Que jornalista mal informado e tendencioso. Em Itú as autoridades municipais primeiro foram sucateando o SAAE de propósito ao longo dos anos pra depois vir com a soluçao de privatizar o serviço. A empresa que venceu a licitação investiu dinheiro modernizando as ETAs que estavam sucateadas e investindo dinheiro pra melhorar o sistema, eu tenho um colega que trabalhou no tratamento de agua quando o serviço ainda era público e continuou la quando foi privatizado. A empresa que tinha assumido o SAAE melhorou e muito a eficiência das ETAs, alem de eliminar um monte de parasitas comissionados que só sugavam dinheiro publico sem trabalhar. Foi a prefeitura de Itú que agiu de má fé acionando na justiça a empresa sendo que esta fez tudo de acordo como contrato, no final das contas a prefeitura de Itu ganhou de volta o SAAE todo modernizado sem ter feito nenhum centavo de planejamento e investimento.
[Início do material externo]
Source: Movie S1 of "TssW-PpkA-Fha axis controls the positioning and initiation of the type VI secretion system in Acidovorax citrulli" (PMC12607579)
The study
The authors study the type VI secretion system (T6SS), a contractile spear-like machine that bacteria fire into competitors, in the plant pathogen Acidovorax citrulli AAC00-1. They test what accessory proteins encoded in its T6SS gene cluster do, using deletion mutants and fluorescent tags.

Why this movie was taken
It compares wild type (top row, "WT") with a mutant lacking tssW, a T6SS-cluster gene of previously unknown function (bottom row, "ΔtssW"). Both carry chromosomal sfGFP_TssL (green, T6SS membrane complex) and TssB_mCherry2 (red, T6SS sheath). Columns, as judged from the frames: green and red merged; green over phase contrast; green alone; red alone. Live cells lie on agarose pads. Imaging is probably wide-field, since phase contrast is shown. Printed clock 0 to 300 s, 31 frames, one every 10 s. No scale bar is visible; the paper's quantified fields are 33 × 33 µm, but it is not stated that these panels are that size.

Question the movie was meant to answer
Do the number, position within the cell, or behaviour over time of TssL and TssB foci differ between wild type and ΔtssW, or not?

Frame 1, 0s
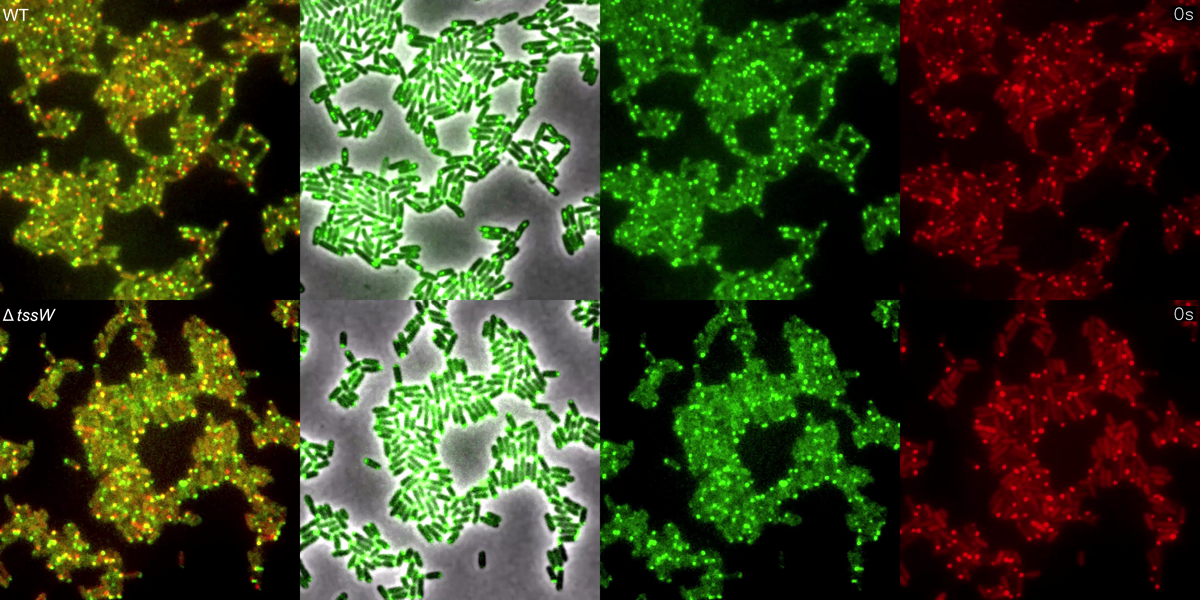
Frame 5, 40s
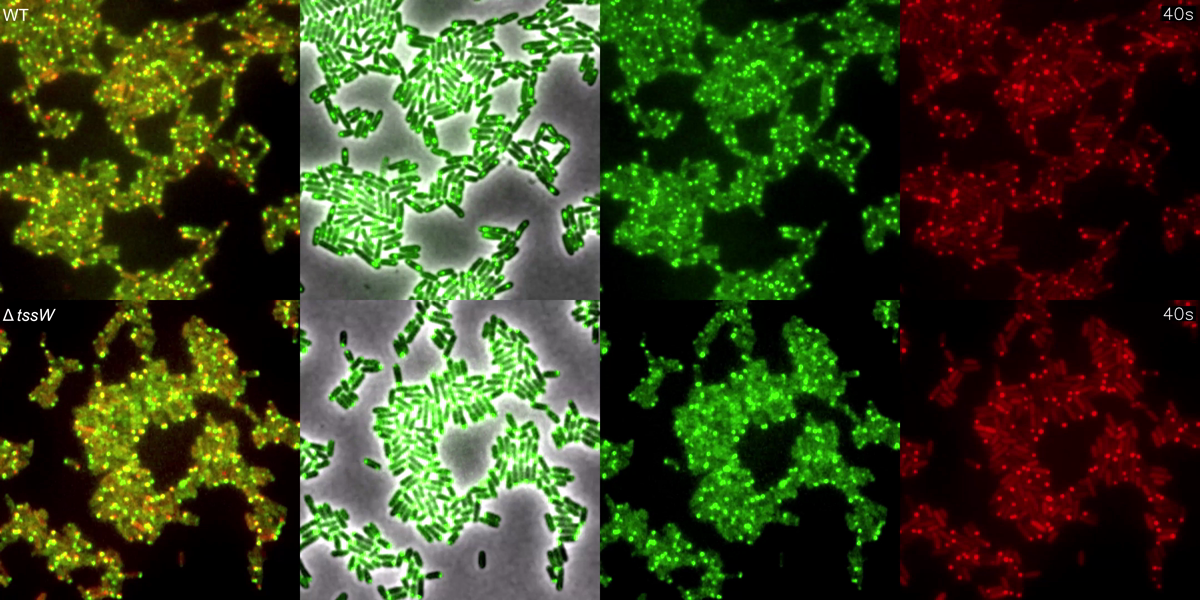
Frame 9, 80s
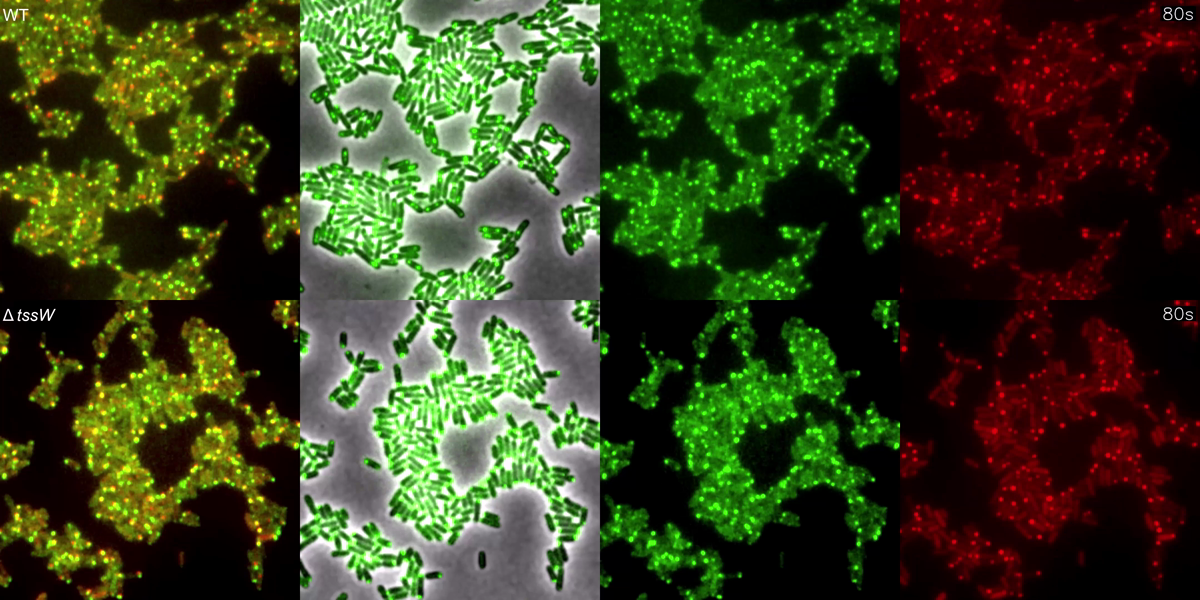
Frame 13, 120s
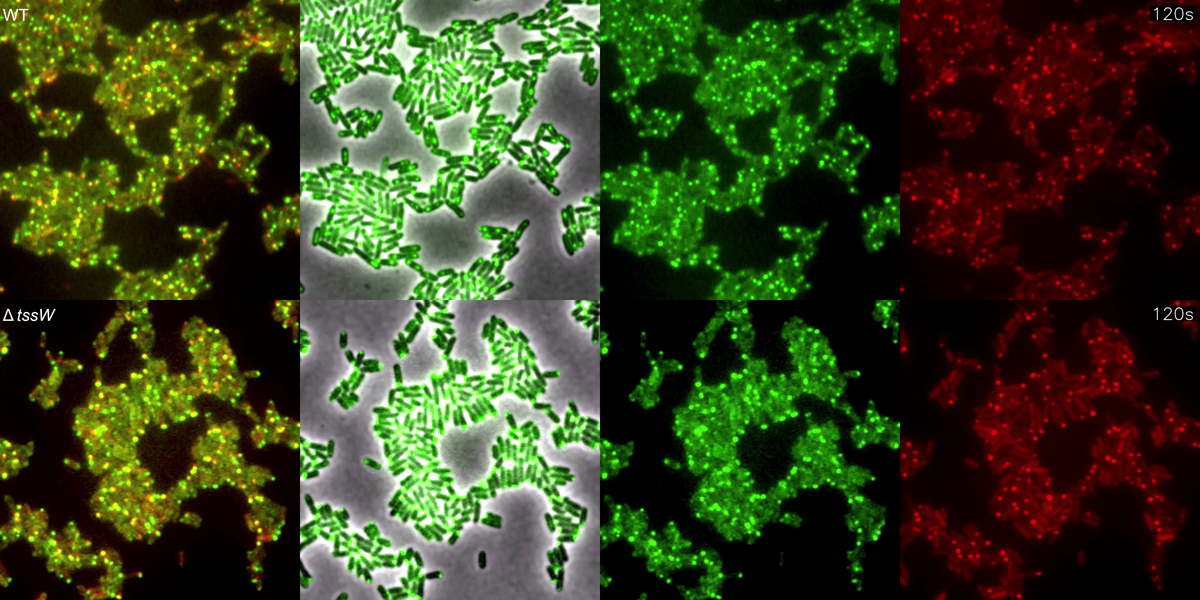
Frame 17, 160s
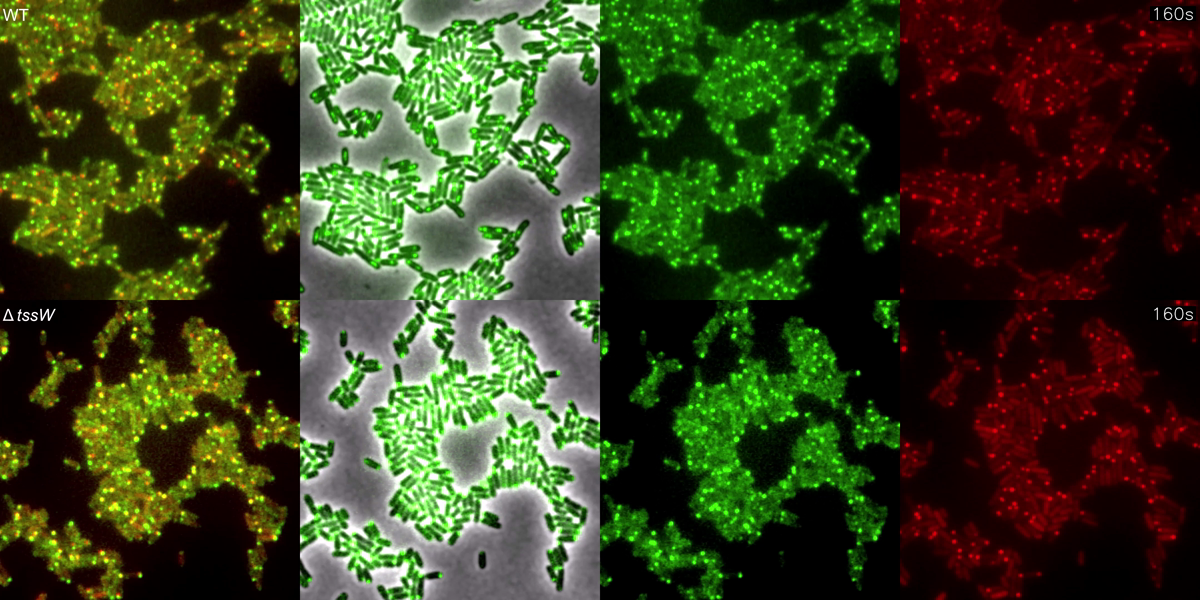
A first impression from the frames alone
ΔtssW has fewer but longer-lived TssB foci on a similar density of TssL anchors. Frames: TssL foci per cell area are similar in the two strains. TssB foci are roughly 13-30% fewer in ΔtssW, depending on threshold. Mutant TssB sites are lost at about 7-8% per 40 s against about 14% in wild type, and their median persistence is about 230 s against 150 s. Knowledge: loss of an essential baseplate or sheath part should abolish sheaths, while loss of an anchor part should remove TssL foci; neither happens here. Inference: TssW may act after anchors form, on the frequency of sheath initiation, triggering or recycling. Lower initiation with slower removal is an unusual pair and would keep standing focus numbers nearly normal while cutting cycles per cell, so a snapshot count would understate the defect. Only one field per strain is shown, each displayed at its own brightness.

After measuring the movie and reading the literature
Mutant's injection machines form rarely, last longer
In both pairs of fields compared, bacteria lacking the protein TssW formed new injection-machine (sheath) spots 2.5 to 6 times less often and lost them about half as fast; the paper already reports fewer spots and longer persistence.

The type VI sheath builds on a membrane anchor, contracts and is taken apart. A snapshot number of sheath spots mixes how often cycles start with how long each lasts. The first reader proposed rarer starts and slower endings in ΔtssW, on equal anchors.

First, what failed. Equal anchors does not hold: TssL density is similar in Movie S1 but about a quarter of wild type in the empty-vector mutant, and the paper counts fewer, polar TssL foci in ΔtssW. This undercuts the inference that TssW acts only after anchors form. The reader's lifetimes were also not reproduced.

The sheath part holds in 2 of 2 matched pairs, each with one field per strain. In Movie S1, births fall from 6.5 to 2.6 per 1000 px of cell per minute and loss from 0.84 to 0.43/min (1259 and 488 tracks). In the empty-vector pair births are 9.7 vs 1.5 and loss 1.10 vs 0.59. Both directions of the loss contrast survive excluding static foci, keeping only newly born ones, and cutting tracks at every dip, and use of isolated foci; in bright foci the vector-pair intervals overlap. Known synthetic rates are recovered. Across other strains, 5 of 5 ΔtssW-background fields lose foci more slowly than 3 of 4 tssW+ fields; the fourth, wild type with extra PpkA, overlaps.

The paper already reports this. It states that TssB foci fall and persist longer, citing this movie, and plots both in Fig 2B and 2D; Fig S2A appears to show these same fields. Rarer, slower assembly is also known from V. cholerae lacking TssA. What remains is a birth rate, which follows from the two plotted numbers.

Cause is untested here. Weak PpkA/Fha activation and loss of the non-polar anchor fit the paper's rescue data. Whether polar foci are simply slower in any strain stays open: a pole measure recovers the direction of the TssL shift and shows pole-classed wild-type foci still being lost faster than mutant ones, but it barely separates TssB from random positions. Re-firing within 10 s cannot be excluded. The idea that PpkA and TssW set persistence separately from initiation weakened once brightness was matched.

Verdict: sheath observation real and repeated; anchor claim not general; already in the source paper.

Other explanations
1. Noise, focus, bleaching or display scaling (0.05). For: WT loses focus contrast with time. Against: per-frame scaling, matched noise, early and late halves, second pair.
2. Crowding breaks WT tracks (0.1 as main cause). For: isolated foci have lower loss in every strain. Against: the contrast stays in isolated foci.
3. Re-firing at one site read as persistence (0.15 as main cause). Against: cutting tracks at every dip or gap keeps it, 1.23 vs 0.70 and 1.60 vs 0.97. Re-firing within 10 s would be missed.
4. Polar foci last longer in any strain (0.25). For: in 6 of 7 fields the pole-classed foci have the lower loss. Against: pole-classed WT foci are lost at 0.77 and 1.00, mutant at 0.39 and 0.53. The pole measure recovers the paper's TssL direction (WT 0.13, 0.11; ΔtssW 0.32, 0.43; random 0.13-0.17) but far below the paper's near-total polarity, and for TssB is near random (0.14-0.21), so this test is weak and the rival undecided.
5. Inert TssB aggregates (0.1 as main cause). For: 29% of starting foci last the whole movie in ΔtssW, 7% in WT. Against: excluding whole-movie foci leaves 0.91 vs 0.58 and 1.13 vs 0.69.

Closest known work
PMC12607579 (source; opened in part): same strains and movie; fewer TssB foci, longer persistence. Differs: fewer TssL foci; no birth rate in what I read.
PMC6745524 (opened, passages): V. cholerae without tssA still kills and assembles sheaths at significantly reduced speed; the abstract says this class raises speed and frequency of assembly. So rarer plus slower is a known pairing; protein and organism differ. Loss of tagA cuts contractions per cell per minute threefold, but its sheaths are less stable.
PMC7614798 (opened, passages): TagV, outer-membrane lipoprotein needed for full T6SS activity in Serratia; no sheath lifetime in the passages read.
PMC6657622 (not opened): PpkA activity and TagQ-TagR needed for TssK assembly in P. aeruginosa.
Left as new: only the measured birth rate.

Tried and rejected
Green-based masks (haze; a check, seen), replaced by phase masks, which keep a few spurious patches. Single-cell outlines failed (checks crashed); their small polar/non-polar splits did not show the paper's polar shift and are not used. A first version of the pole and bootstrap tests returned nothing and was rerun. TssL loss shows no strain difference (0.21 vs 0.24; vector 0.21 vs 0.21). The PpkA persistence idea weakened when brightness was matched.

Isso é bem grave mesmo. Mostre aqui com dados reais essas inconformidades companheiro. Vamos tornar a informação mais verdadeira possível.
Caro Eliezer, parece que tem razão que a prefeitura sucateou o SAAE com o propósito de privatizar,. É isso mesmo que os governos fazem. É a velha tática de oferecer dificuldade para colher facilidade.
Mas, o problema de Itu não foi falta de eficiência das ETAs, mas sim, os parasitas privados que substituíram os parasitas comissionados.
Não tinha água para as ETAs tratarem, faltou investimento em mananciais (reservação, represamento de rios, perfuração de poços, por exemplo), bem como, a redução das perdas. Tudo isso, custa dinheiro e o retorno é de longo prazo. Por isso, o setor privado só faz se for com recursos públicos!